梁啸心头一动,明白了王太后的意思,连忙笑道:“太后谬赞,臣不敢当。郑君为相时,多有教导,臣有今日,多有赖郑君爱护。”
“是啊,有时候,做人不能太严苛了。”王太后话中有话。“有些事,过去也便过去了,你说可好?”
“太后教诲,臣岂敢不从。”
“甚好。”王太后笑了起来。“你是个识大体的。江都的事,陛下已经派严助去查,你就不用再操心了,把心思用在大事上来。陛下日理万机,正需要你这样的人才辅助。”
王太后恩威并施,梁啸岂有不明白的道理。本来嘛,他暂时也不想与刘建纠缠,既然王太后出面调停,他也乐得给王太后一个面子。总的来说,王太后对他的印象还是不错的,他这三千八百户的食邑中,有八百户就是王太后赏的。
严助去了江都?这倒是个意外。天子在想什么,连一点风声都没透啊。不过,朱买臣、严助先后去了江都,那天子身边岂不是没什么人了?哈哈,真是天赐良机。

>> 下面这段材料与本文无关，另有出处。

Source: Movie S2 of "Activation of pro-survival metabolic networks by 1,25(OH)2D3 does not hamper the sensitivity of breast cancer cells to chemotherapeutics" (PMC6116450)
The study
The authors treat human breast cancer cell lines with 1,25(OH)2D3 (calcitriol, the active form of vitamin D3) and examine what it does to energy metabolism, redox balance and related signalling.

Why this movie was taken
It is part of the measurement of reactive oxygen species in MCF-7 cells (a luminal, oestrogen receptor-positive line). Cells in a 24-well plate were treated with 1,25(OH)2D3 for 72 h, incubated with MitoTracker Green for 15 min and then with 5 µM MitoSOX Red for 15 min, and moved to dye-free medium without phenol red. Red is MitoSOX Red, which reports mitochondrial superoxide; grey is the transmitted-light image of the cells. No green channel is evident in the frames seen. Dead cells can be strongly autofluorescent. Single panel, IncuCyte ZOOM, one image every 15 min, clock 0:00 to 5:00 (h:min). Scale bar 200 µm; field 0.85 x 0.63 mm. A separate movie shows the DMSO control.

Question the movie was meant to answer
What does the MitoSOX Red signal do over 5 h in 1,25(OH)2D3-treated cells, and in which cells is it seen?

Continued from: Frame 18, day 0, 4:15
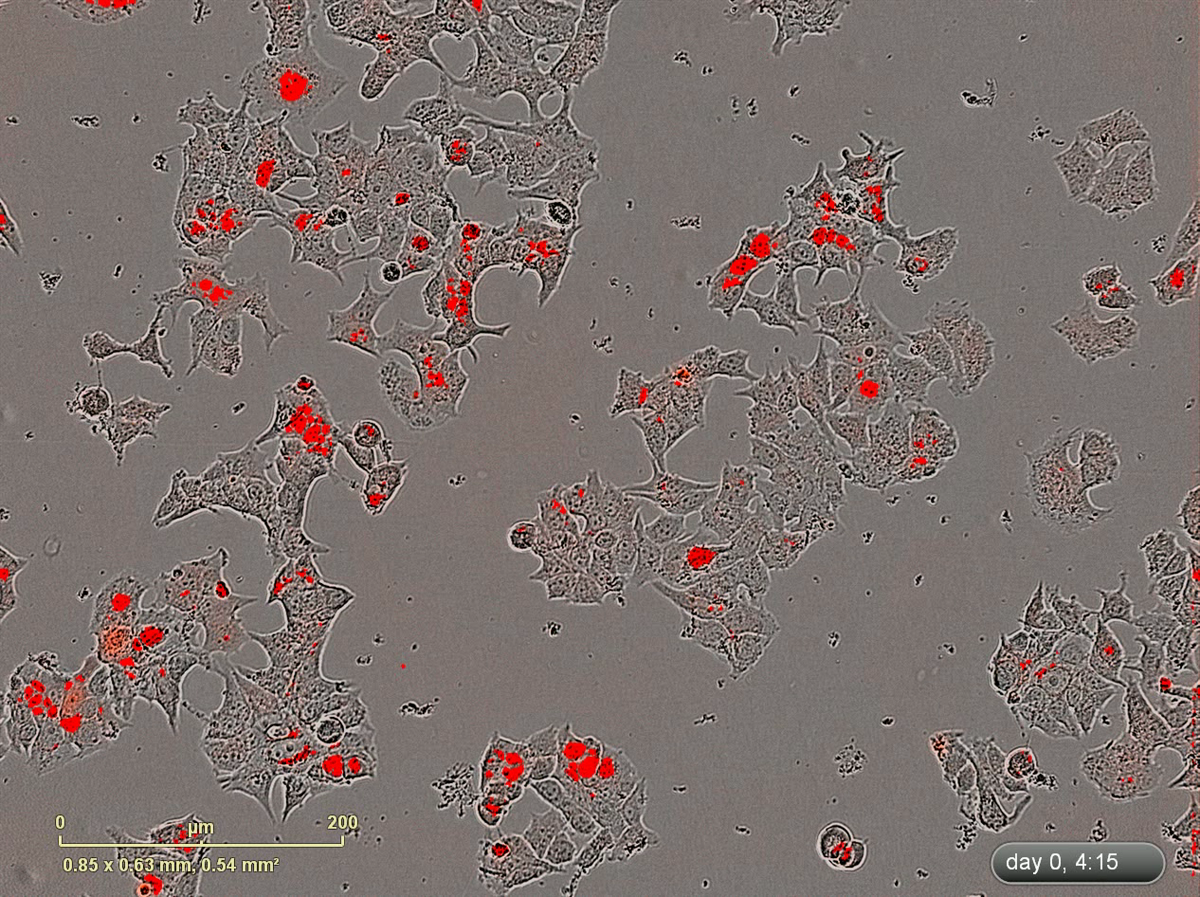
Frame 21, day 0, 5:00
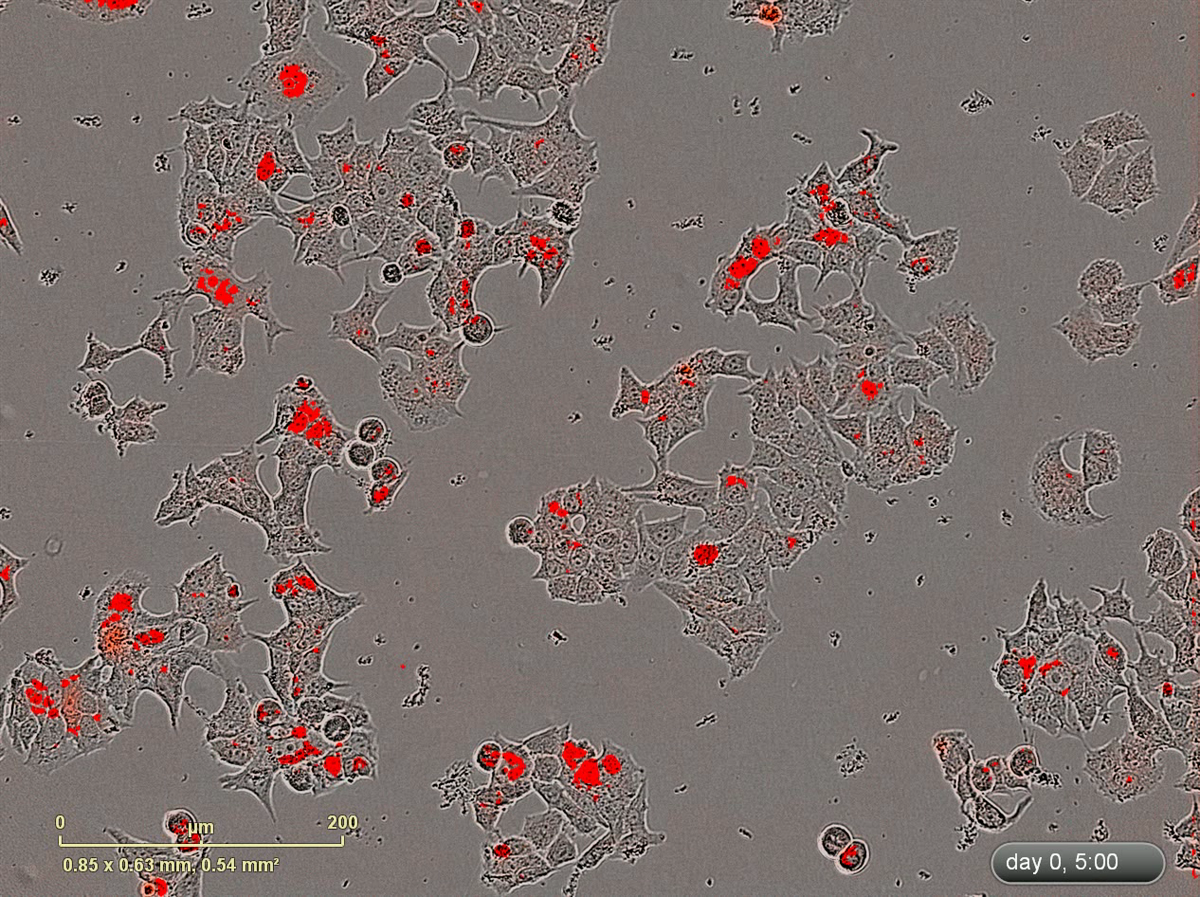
Mitochondrial superoxide has probably contributed to a lasting but very uneven MitoSOX label by 5 h. The lower-right island goes from faint spots to larger clumps by 4:30 and keeps them, and one cell in the left part of the central island gains signal that persists, so detectable oxidation is still spreading to some attached cells. The large clumps in the isolated spread cell below the upper-left island grow, shrink and grow again within 45 min. Most labelled cells fall together from 4:30 to 4:45, so a small focus change probably adds to that dip.

The far-right daughters become almost unlabelled by 4:30 and stay so as they flatten, perhaps because partitioned and dispersed mitochondria fall below the display threshold.

More cells round up, labelled and unlabelled, including a cluster beside the left-central island; their fates remain open. A spindle-shaped cell at the far left that had rounded develops a cleft by 5:00, perhaps dividing. Near the bottom, both cells of the pair are now round, the second having rounded later, and label stays in the first. In the lower-left island one unlabelled cell has stayed round for about 2 h, longer than the roughly 75 min the far-right cell was round before it cleaved. A diffuse bright body at the top may be dying and autofluorescent, but most label lies in attached cells. In the DMSO movie, the labelled area at 5 h is about a third as large.

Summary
MCF-7 mitochondria leak superoxide, which oxidises retained MitoSOX; the oxidised dye fluoresces strongly on nucleic acid (PMC6278870). Signal therefore combines dye uptake, oxidation, retention and location, and is not an instantaneous superoxide reading. After 72 h of calcitriol, cells remain mostly attached in cohesive islands. At 0:00 only a few cells are labelled. By 0:45–1:15 many attached cells light up, and the labelled area reaches about half its 5 h value by 0:45. By 2:45 label reaches more cells, including some in the previously dim central island. From then to 5:00 the total is nearly flat: individual cells gain, hold, lose or regain signal. These changes are mostly not shared between cells, so they suggest redistribution or local movement within cells more than a focus drift of the whole field, although a dip at 4:45 is shared. The cell cycle continues, with at least ten probable divisions in labelled and unlabelled cells. A labelled far-right cell is round from 2:45, pinches at 4:00, and its daughters are almost unlabelled by 4:30; in the bottom island, both probable daughters are strongly labelled. Several cells round late with unknown fates.

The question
MitoSOX signal rises from a handful of cells at 0:00 to many by 1:15, spreads further by 2:45, and persists unevenly to 5:00. It appears mainly in attached, spread cells with intact outlines, and also in some round cells, including dividing ones. A few shrunken or diffuse bodies are bright, where death and autofluorescence may contribute, but they do not account for the rise. Many cells stay dim throughout. In the DMSO movie the signal also rises, but later and less: at one display threshold, the treated field has about four times the labelled area at 2:45 and three times at 5:00, although cells cover slightly more of the DMSO field. So some of the rise happens without calcitriol, and the excess fits greater superoxide after treatment. This is one field per condition, with display scaling not known to match, so uptake, dye export or membrane potential could contribute. Nor does the movie prove that every signal is mitochondrial.

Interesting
First, neighbours differ persistently: a large flat upper-left cell stays labelled from 1:15 to 5:00, while a small upper-right island stays dark. Stable differences in membrane potential, dye export or antioxidant capacity could explain this. The pattern is clear, its cause unknown. Measure TMRM, mitochondrial mass and SOD2 in the same cells, and confirm superoxide by HPLC of its specific product.

Second, label first appears on nucleolus-like bodies in one cell, and compact label turns diffuse within 15 min in others, sometimes reversing. Displaced dye bound to nucleic acid is a reasonable explanation (moderate to low confidence); local focus or image processing could add to the switching. Confocal imaging with nuclear and mitochondrial markers, lower dye doses and FCCP would test this.

Third, bright label often fades around mitosis, but bottom-island daughters are bright again within an hour. Meanwhile, round cells accumulate beside the left-central island by 5:00, a lower-left cell stays round for about 2 h, and the two cells of the bottom pair, already adjoining at 0:00, round one after the other. Mitotic delay, weakened adhesion or dye/light stress are possible (low confidence). Track histone-labelled cells with a death marker, with and without calcitriol, dye and illumination.

梁啸出了永乐宫,让荼牛儿等人先回家,自己赶到未央宫见驾。他由东司马门进宫,径直来到承明殿。天子正在忙碌,听说梁啸回来了,立刻命他入见。塞喧了几句,天子便直奔主题。
“江都的事如何?”
“烈王已经入土为安,丧事一切顺利。”
“这个我知道。”天子摆摆手。“还有什么其他的事要告诉我?”
梁啸沉吟片刻。“臣刚刚从长乐宫出来。”
“长乐宫?”天子一听就明白了,脸色有些不太好看。“太后都和你说了些什么。”
“太后说,江都的事,陛下已经有了安排,让臣用心辅佐陛下。”
“哼哼!”天子冷笑了两声,又瞅了梁啸一眼。“你不会就此罢休吧?”
梁啸呲了呲牙,面露犹豫之色。天子冷笑不语,盯着梁啸不放。梁啸无奈,只得说道:“陛下,臣与江都太子结仇,只是出于一时义愤,并非是臣与他有什么不可开解的仇怨。如今臣已经将当年被刘建掳走的人救了出来,也就不想再生事,以免有人说臣是公报私仇,误了正事。”
“被刘建掳走的人?”天子很好奇。“这究竟是怎么回事,你细细说来。”
梁啸摆出一副很勉强的样子,吱吱唔唔的不肯说。他越是如此,天子越是好奇,最后甚至使出了恐吓的招数。梁啸将戏做足,这才将事情的原委一一道来。他特地提到了梁郁原本是准备献给烈王刘非的这件事,反倒将刘建杀死梁蚡的命案一笔带过。
对梁郁来说,梁蚡很重要。可是对天子来说,这根本算不了什么,反而倒是刘建强夺父妃这件事更容易刺激他。这已经不是好色的问题,这是不孝,上升到政治高度,就是不忠。
对于诸侯王来说,杀几个人不是什么大问题,荒淫无耻也可忍,不忠不孝却是致命的。
刘建的所作所为显然已经触及天子的底限,比杀人要严重多了。
天子思索了片刻,主动转换了话题,眉毛一挑。“这几个月不在京中,你可错过了不少热闹。”
梁啸微微一笑。“陛下,臣也听说了一些。不过,臣从来不缺热闹。”
天子笑了起来。“那倒也是,你到哪里,哪里便热闹。这次又准备怎么玩?”
“呃……”梁啸故意停顿了一下,等天子按捺不住,这才说道:“臣想去淮南求亲,然后举办一个热热闹闹的婚礼。”
“这的确是个好主意。”天子皮笑肉不笑的看着梁啸,语气中多了几分说不出的意味。“一个是大汉最年轻的封侯,一个是宗室中最有才气的翁主,你们真是天生一对,不知道要羡慕多少人。”
“臣就是要让他们羡慕。”梁啸佯装听不出天子语气中的不安。“臣斗胆,想请陛下主婚。”
“我?”天子又好气又好笑。“这可没有先例啊。”
“有没有先例并不重要,陛下继往开来,要做的很多事都没有先例。陛下,臣想请陛下主婚,是因为没有陛下的支持,臣恐怕不能如愿。臣正在酝酿一个计划,这个计划一旦提出,只怕淮南王不仅不肯将翁主嫁给我,还可能与我翻脸,甚至……”梁啸打了个寒战,露出惊恐之色。“臣会成为千夫所指,体无完肤。”